→ **TASK DETAILS**
In the records below, find each line containing the word "ciliary" and copy it.

++++ MATERIAL FOR THIS TASK ++++

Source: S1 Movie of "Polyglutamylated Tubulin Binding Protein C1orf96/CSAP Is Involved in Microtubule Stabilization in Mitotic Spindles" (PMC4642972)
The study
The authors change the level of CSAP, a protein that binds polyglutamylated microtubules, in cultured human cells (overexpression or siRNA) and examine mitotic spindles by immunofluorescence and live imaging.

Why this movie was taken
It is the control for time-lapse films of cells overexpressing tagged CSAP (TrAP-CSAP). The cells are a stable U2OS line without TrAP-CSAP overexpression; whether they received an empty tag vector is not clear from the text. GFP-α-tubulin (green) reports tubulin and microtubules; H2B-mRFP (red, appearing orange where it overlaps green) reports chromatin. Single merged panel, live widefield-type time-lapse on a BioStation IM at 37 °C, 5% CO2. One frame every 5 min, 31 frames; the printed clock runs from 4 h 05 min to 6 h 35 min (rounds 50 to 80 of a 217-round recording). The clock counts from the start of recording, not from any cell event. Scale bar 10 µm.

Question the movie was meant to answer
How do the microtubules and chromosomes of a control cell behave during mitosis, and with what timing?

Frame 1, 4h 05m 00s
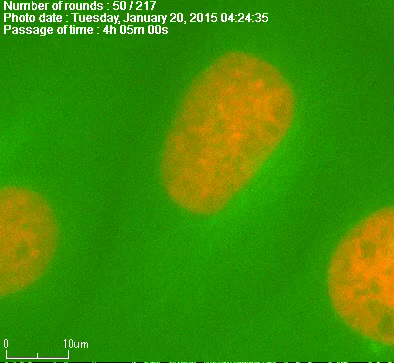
These are human U2OS osteosarcoma cells, in which two systems must cooperate to divide the genome: chromatin, reported by H2B-mRFP, and microtubules, reported by GFP-α-tubulin. In interphase, microtubules form a long-lived network through the cytoplasm while the nuclear envelope keeps tubulin away from the DNA. At mitotic entry, Cdk1 activity normally drives chromosome condensation, envelope breakdown and replacement of that network by a short-lived, dynamic bipolar spindle. The spindle checkpoint then delays anaphase until kinetochores are attached. CSAP binds polyglutamylated microtubules, so excess CSAP could disturb this changeover; this cell, without TrAP-CSAP overexpression, sets the normal course and timing.

The central cell has not yet entered mitosis visibly. Its chromatin fills a smooth-edged oval nucleus about 26 µm long, with mottled texture but no separate chromosomes, and the sharp boundary suggests an intact envelope. The large nucleus would fit G2 with replicated DNA, though size alone cannot prove it. Its two neighbours are also in interphase, with H2B-poor patches that are probably nucleoli. Tubulin is spread through the cytoplasm, somewhat richer along one flank of the central nucleus, perhaps near the centrosome. No paired asters are visible, but widefield blur would hide individual microtubules.

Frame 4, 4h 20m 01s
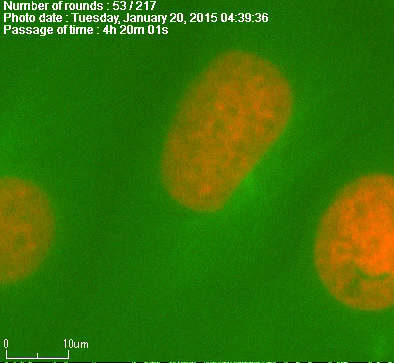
The central cell is still before nuclear envelope breakdown, but its microtubules may be starting to reorganise. Over 15 minutes the broad tubulin enrichment along one flank of the nucleus narrows to a brighter patch against a flattened, slightly indented stretch of the nuclear edge. Centrosomes in late G2 recruit γ-tubulin and nucleate more microtubules, and in other cells they often sit in such a dent, held there by dynein at the envelope. That is probably what is building here, although only one blurred focus is visible and no separated pair; the tiny fixed speck within it could be a camera artefact. The H2B texture is perhaps slightly more clumped, but this is too subtle to call prophase. The general fall in tubulin signal affects the whole field, so it does not show depolymerisation.

The brighter neighbour's nucleus shifts about 5 µm, revealing a curved H2B-poor cleft, probably an envelope fold. It remains smooth-edged, as expected for an interphase nucleus carried by its cytoskeleton or by cell migration.

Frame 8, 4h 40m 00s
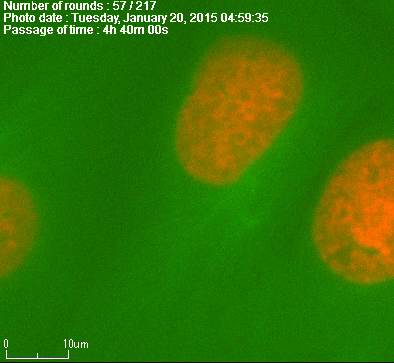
The central cell has begun to separate its two centrosomes, which suggests late G2. The single tubulin focus beside the nucleus resolves into two about 4 µm apart at 4h35 and 6 µm apart at 4h40. One stays about 2 µm from the nuclear dent; the other has moved out to about 7 µm from the envelope. In late G2 kinesin-5 normally pushes the pair apart by sliding antiparallel microtubules, and in other U2OS cells one centrosome travels much further than its partner (PMC7262599). Leaving the envelope is less usual, and nuclear movement contributes, since the nucleus travels about 3.5 µm the other way. The foci are faint, but the tiny speck that stays put while everything else moves is a camera artefact, not a centriole.

The central H2B texture is unchanged, so separation is starting before visible chromosome condensation; the nucleus only shortens slightly and gains a shallow notch, as a deformable intact envelope would allow. The neighbour's H2B is slightly more net-like, perhaps the first sign of condensation. The neighbours' nuclei shift in different directions, so stage drift alone cannot explain the movement.

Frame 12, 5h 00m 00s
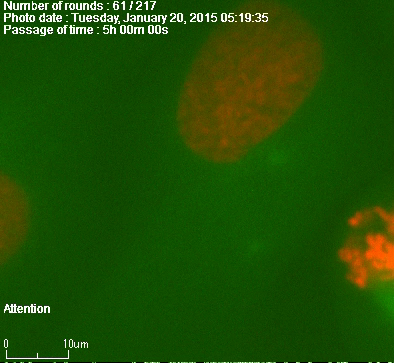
The neighbour beside the central cell, not the central cell itself, has entered mitosis. From 4h40 to 4h55 its H2B-labelled chromatin coarsens into thick strands inside a still-smooth nuclear outline, and by 4h55 a bright tubulin focus sits just outside that edge, probably a maturing centrosome nucleating more microtubules. By 5h00 the outline has gone and chromatin occupies a much smaller area as dense, separate clumps, so the envelope very likely broke down between these two frames. Tubulin is now concentrated beside the chromosomes, consistent with early prometaphase spindle assembly, although the field edge hides any second pole.

The central cell is still driving its centrosomes apart at about 0.4 µm/min: the two tubulin foci go steadily from about 6 µm at 4h40 to 10.5 µm at 4h50 and 14.5 µm at 5h00. One keeps close to the envelope while the other moves out to more than 12 µm from it, so separation is strongly asymmetric. The nucleus keeps a smooth edge, excludes tubulin and shows no clear condensation, so centrosome separation is well ahead of visible prophase. The field-wide dimming probably reflects display scaling.

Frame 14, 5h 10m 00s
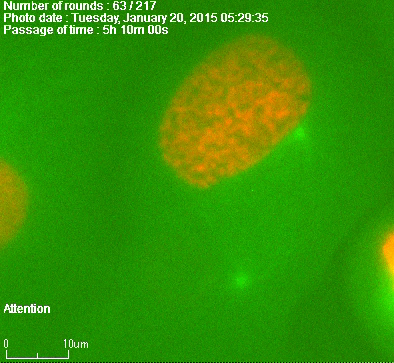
The central cell is now probably in early prophase, condensing its chromosomes while its two centrosomes go on separating. By 5h10 H2B forms thick, winding strands with clear gaps across the whole nucleus. The smooth outline and dark interior in the tubulin signal suggest the envelope is still intact, and the neighbouring nucleus at the opposite edge stays even, so display brightening alone does not explain the pattern.

The centrosomes move from about 15 to 18 to 25 µm apart and stand out better from the cytoplasm, as expected if they mature and nucleate more microtubules. Other U2OS cells often stop at about 10 µm, where forces needing microtubules and actin oppose kinesin-5 (PMC7262599), so this pair has gone unusually far. Here the nucleus shifts about 5 µm and one centrosome now touches its edge, as dynein tethering would predict, yet the other remains about 16 µm away, apparently free of the envelope.

The mitotic neighbour's chromosomes now show only as a compact mass at the field edge, so its stage cannot be read.

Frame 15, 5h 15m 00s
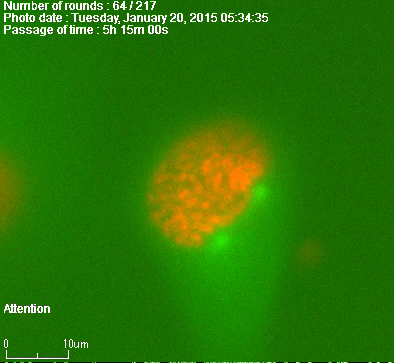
The central cell has probably reached late prophase: it is rounding up while both centrosomes are brought back against the nucleus. Cytoplasmic tubulin outlines the cell, which has drawn in from a broad, flat shape to a teardrop about 25 µm wide around the nucleus, with a tail tapering to about 10 µm. The centrosomes now sit at indentations along the same nuclear flank, and their spacing falls from about 25 to 10 µm. Dynein anchored at nuclear pores tethers centrosomes in other G2 and prophase cells (PMC2850381), and in U2OS cells separation is reversible (PMC7262599). Simple retraction may also contribute: the nucleus travels about 12 µm, toward the formerly distant centrosome.

The nucleus also shortens from roughly 27 to 22 µm, as expected if loss of adhesion lets a flattened cell become taller. The neighbouring nucleus moves far less, so stage drift cannot explain this. H2B condenses into thicker clumps and much of the outline persists, but tubulin is no longer sharply excluded from the nucleus. Light from a thicker cell could cause that, or the envelope may be starting to leak. No bipolar spindle is visible.

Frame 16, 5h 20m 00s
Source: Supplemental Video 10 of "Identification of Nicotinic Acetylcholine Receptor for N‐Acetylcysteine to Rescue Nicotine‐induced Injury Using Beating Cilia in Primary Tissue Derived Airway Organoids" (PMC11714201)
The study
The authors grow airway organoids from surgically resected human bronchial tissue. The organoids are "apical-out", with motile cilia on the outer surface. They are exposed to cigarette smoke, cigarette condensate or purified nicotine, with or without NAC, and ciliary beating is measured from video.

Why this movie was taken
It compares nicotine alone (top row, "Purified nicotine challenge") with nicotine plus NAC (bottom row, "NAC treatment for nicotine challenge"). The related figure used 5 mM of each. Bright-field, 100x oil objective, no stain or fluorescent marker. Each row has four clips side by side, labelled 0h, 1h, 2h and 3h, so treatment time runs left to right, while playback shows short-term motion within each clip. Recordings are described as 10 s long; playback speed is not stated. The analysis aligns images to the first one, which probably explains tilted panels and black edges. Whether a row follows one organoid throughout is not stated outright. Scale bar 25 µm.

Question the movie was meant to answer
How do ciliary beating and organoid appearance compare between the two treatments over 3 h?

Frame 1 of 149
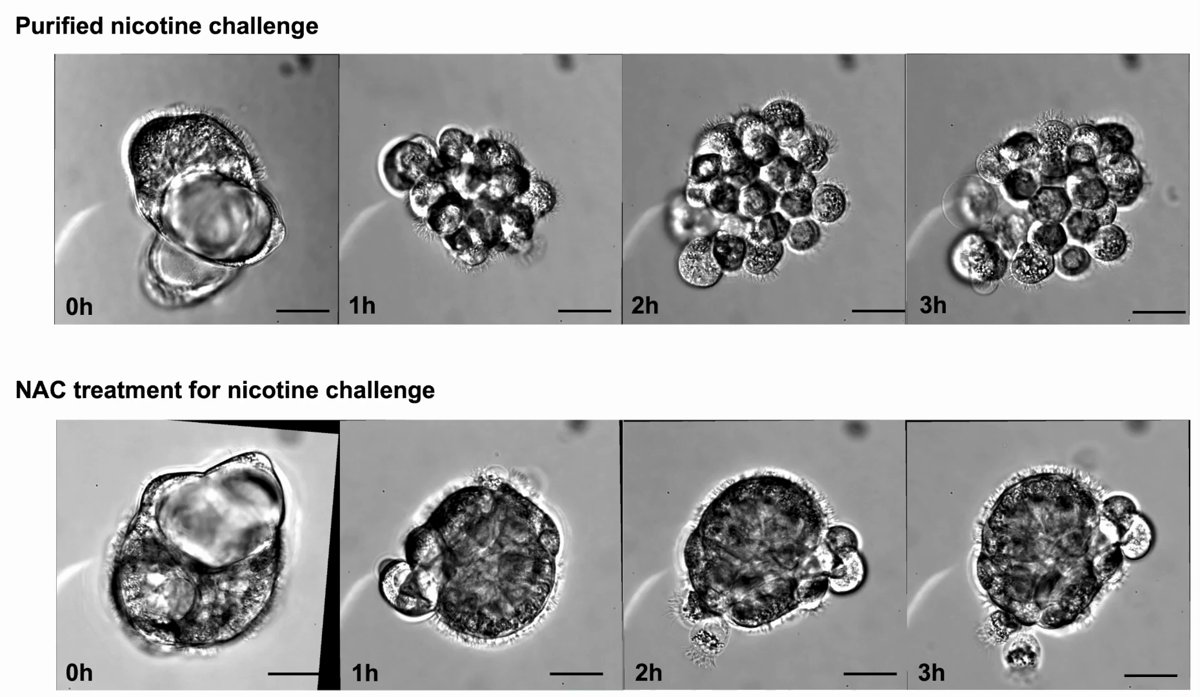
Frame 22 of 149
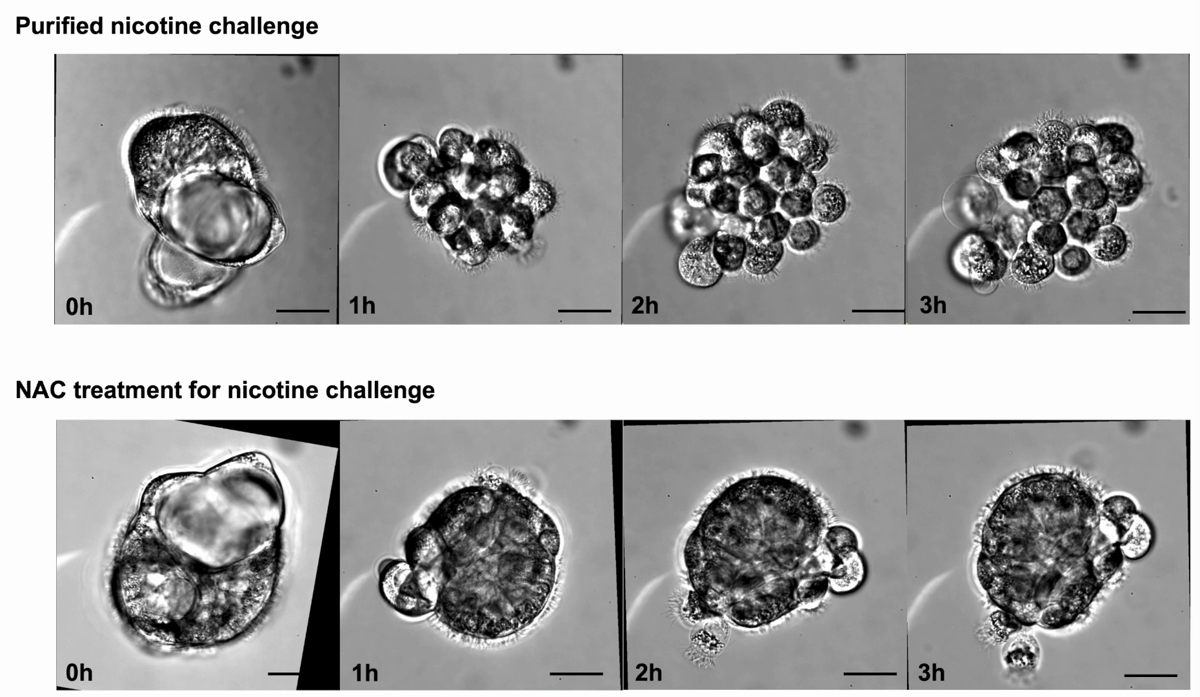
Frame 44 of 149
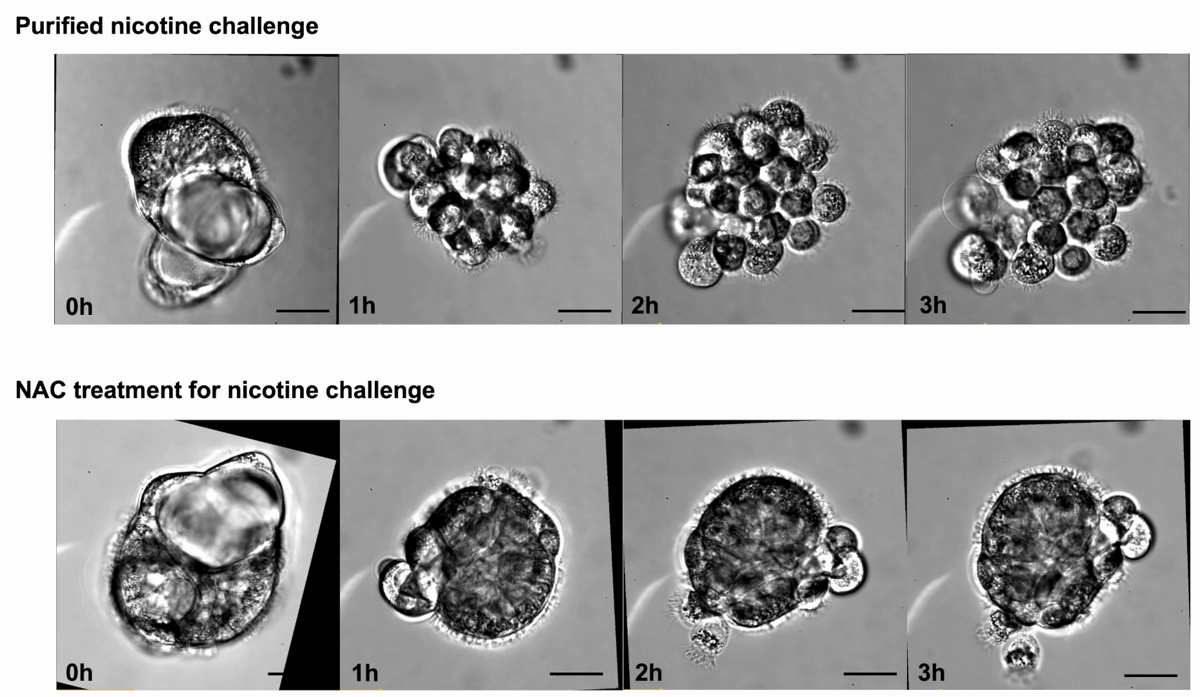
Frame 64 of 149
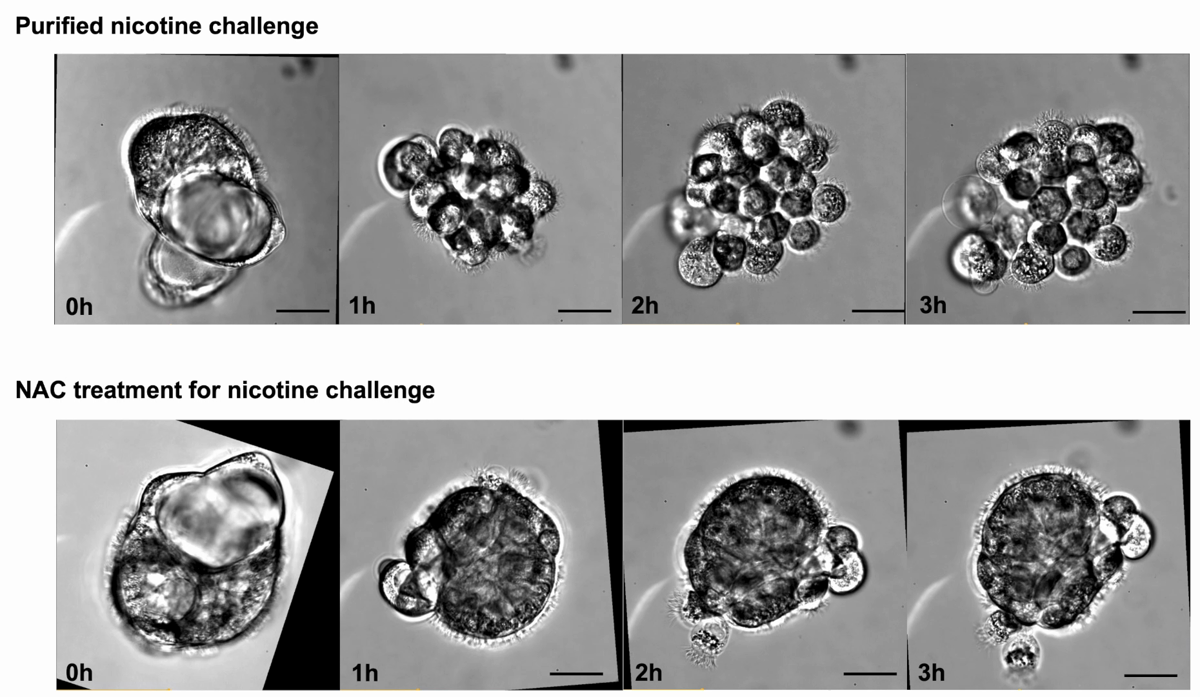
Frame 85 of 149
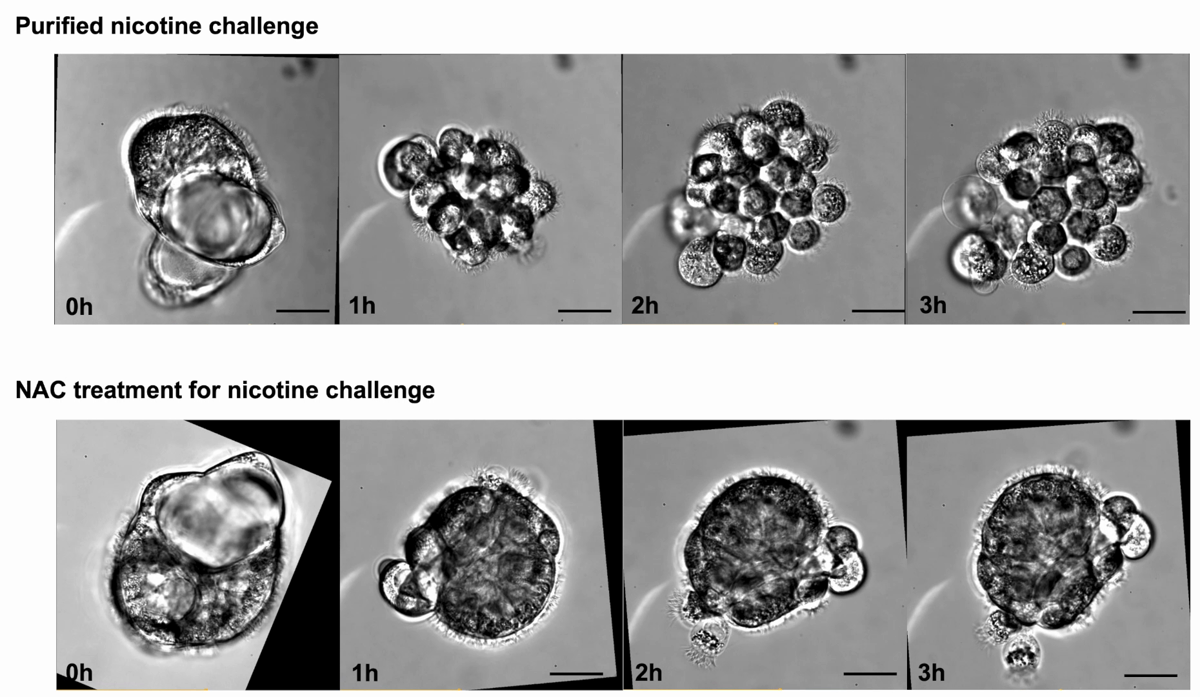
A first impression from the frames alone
Equimolar NAC may protect by protonating nicotine and limiting its entry into cells. The frames show near-complete preservation of the sheet and its fringe with NAC, against rounding, granularity and swelling without it. Nicotine is a weak base (amine pKa near 8) that crosses membranes mainly uncharged and can be trapped in acidic compartments. NAC is a carboxylic acid, and the related figure used 5 mM of each. Without enough buffer, NAC could both lower pH and cut the permeant fraction of nicotine. This would give rescue without antioxidant chemistry, and trapping of a weak base could contribute to the granular, swollen cells. The mechanism is inference; the movie does not test it.

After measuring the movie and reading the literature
Does NAC block nicotine simply by neutralising it?
In the one organoid shown per arm, NAC kept the ciliated sheet whole and beating while nicotine alone broke it into rounded, still cells; whether NAC did this as a plain acid neutralising basic nicotine was not tested by the movie or, as far as I found, by the paper, and calculation predicts only a small effect in well-gassed medium.

The tests this idea needs (medium pH, neutralised NAC, a thiol-free acid) cannot be run from movies, and I found none in the paper. The mechanism is therefore untested.

What is seen is real but narrow: 1 organoid per arm. Under nicotine alone a smooth organoid at 0h is a cluster of rounded, granular, ciliated cells from 1h. Beating pixels fall from 2.6% to 0.96%, 0.12% and 0.00%; with NAC they run 5.6%, 13.8%, 12.4%, 17.7%, part of which is residual rotation. Swelling is not established. The beating difference is plotted with n = 6; the rounding is not described in the text I read.

The proposed cause is that NAC, as an acid, keeps nicotine charged and outside cells. Calculation can bound this, assuming free-base nicotine and unneutralised NAC. Organoids were treated in RPMI with serum. At constant 5% CO2, NAC lowers uncharged nicotine only from 1.12 to 0.97 mM; in degassed medium hardly at all; before gas re-equilibrates, 3.4-fold. The idea is weak for equilibrated medium and possible as a transient. Nicotine's vacuolating threshold is near this dose in CHO cells, but preventing vacuoles there did not significantly change cytotoxicity, and nicotine leaves acidic vesicles rapidly. Both count against trapping as the cause of injury.

The authors' binding account has its own difficulty: their KD leaves 1.05 mM nicotine free at 5 mM each, still saturating receptors with their affinities. The adiphenine experiment starts from arrested cilia.

Acid-base effects should be larger in the mechanism assays, which used unbuffered saline or water. In saline, calculated pH is 9.64 for nicotine, 2.84 for NAC, 5.75 for both. In 4 of 4 NAC-containing conditions the ROS-dye signal ranks with calculated pH, and DCF fluorescence is known to fall in acid (established knowledge). But the three NAC-only points also fit a dose-dependent antioxidant, nicotine-only points show no pH trend, and intracellular pH is unknown. I put confounding at about 60%. My proton-transfer simulation does not reproduce the ITC curve, which counts against a simple acid-base account there.

Verdict: observation mostly right, cause undecided; a material acid-base contribution to the rescue is about 20% likely. Chemistry and lysosomotropism are known; only the application to NAC rescue is new, and it is a hypothesis. Decisive: pH in both arms over 3h under gas control, NAC at pH 7.4, N-acetylalanine.

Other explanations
1. NAC binds and sequesters nicotine (authors' account). For: ITC and UV-Vis (a check legends). Against: their KD of 278 uM leaves 1.05 mM nicotine free at 5+5 mM, predicting 99.5% occupancy of alpha5 and 96% of alpha7 with their own KDs, and the assays were in unbuffered water. About 10% as a sufficient cause.
2. Thiol, antioxidant or other cytoprotective action. For: NAC also protects against gaseous smoke (text) and condensate. Against: Figure 9 shows no ROS rise with nicotine and no fall when NAC is added to nicotine. That assay may be pH-confounded, and its positive control is not above the healthy control. About 40%.
3. Acid-base neutralisation, either less uncharged nicotine or less alkaline stress. About 20%, perhaps transient or partial. Against alkaline stress: isolated mouse cilia beat faster from pH 7 to 8 (search opening only).
4. Organoid-to-organoid variation. Below 5% for beating (n = 6); cannot be excluded for morphology (n = 1 per arm).
5. Unresolved or mixed: about 25%.
Receptor block or stopped cilia as the cause of cell rounding: 1 of 1 organoid in 10 mM adiphenine stopped beating by 1h with its sheet largely intact, which argues against it. But it was in saline, and the saline-only organoid was knobbly at 2h.

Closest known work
Nearest, opened at passages: PMC6900147. Nicotine above about 4 mM causes vacuoles in CHO cells, with weak-base accumulation in acidic compartments as the proposed cause; agents raising luminal pH suppressed vacuoles and micronuclei but did not significantly change cytotoxicity. Same: dose and weak-base idea. Differs: 24h, no NAC, no cilia, organelle rather than medium pH. The unchanged cytotoxicity counts against vacuolar trapping as the cause of injury.
Also opened at passages: PMC5546804. Nicotine accumulates in acidic vesicles but exits rapidly, which weakens 'trapping'.
Not opened, search openings only: PMC13634462 (NAC acidity complicates biofilm work), PMC11943870 and PMC10310785 (nicotine salts and protonating acids), PMC11312401 (pH and cilia).
Left as new: only the untested application of this known chemistry to NAC rescue in organoids, and a calculated critique of this paper's unbuffered assays. The literature search was limited.

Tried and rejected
ITC as simple proton transfer: simulated 0.1 mM nicotine with 1 mM NAC in water steps sharply at 1:1, or slightly earlier and softer with dissolved CO2. The published curve declines gradually, with no step, and is still about -1.9 kcal/mol at ratio 1.9. Result against the acid-base reading.
NAC tolerance as a test: 10 mM NAC kept cilia beating for 9h in 1 of 1 organoid (Video 9, 2.3% active pixels against 2.0% without NAC). Buffered medium would allow that, so it does not discriminate.
Area as swelling: masks unreliable.
Condensate movie as a pH test: at 9h active pixels were 8.6% at 5 mM NAC, 0.03% at 0.05 mM and 0.03% at 0 mM. Condensate is chemically mixed and moving debris inflates the 5 mM values.

++++

→ **REPLY TO THE EXERCISE**
The authors grow airway organoids from surgically resected human bronchial tissue. The organoids are "apical-out", with motile cilia on the outer surface. They are exposed to cigarette smoke, cigarette condensate or purified nicotine, with or without NAC, and ciliary beating is measured from video.
How do ciliary beating and organoid appearance compare between the two treatments over 3 h?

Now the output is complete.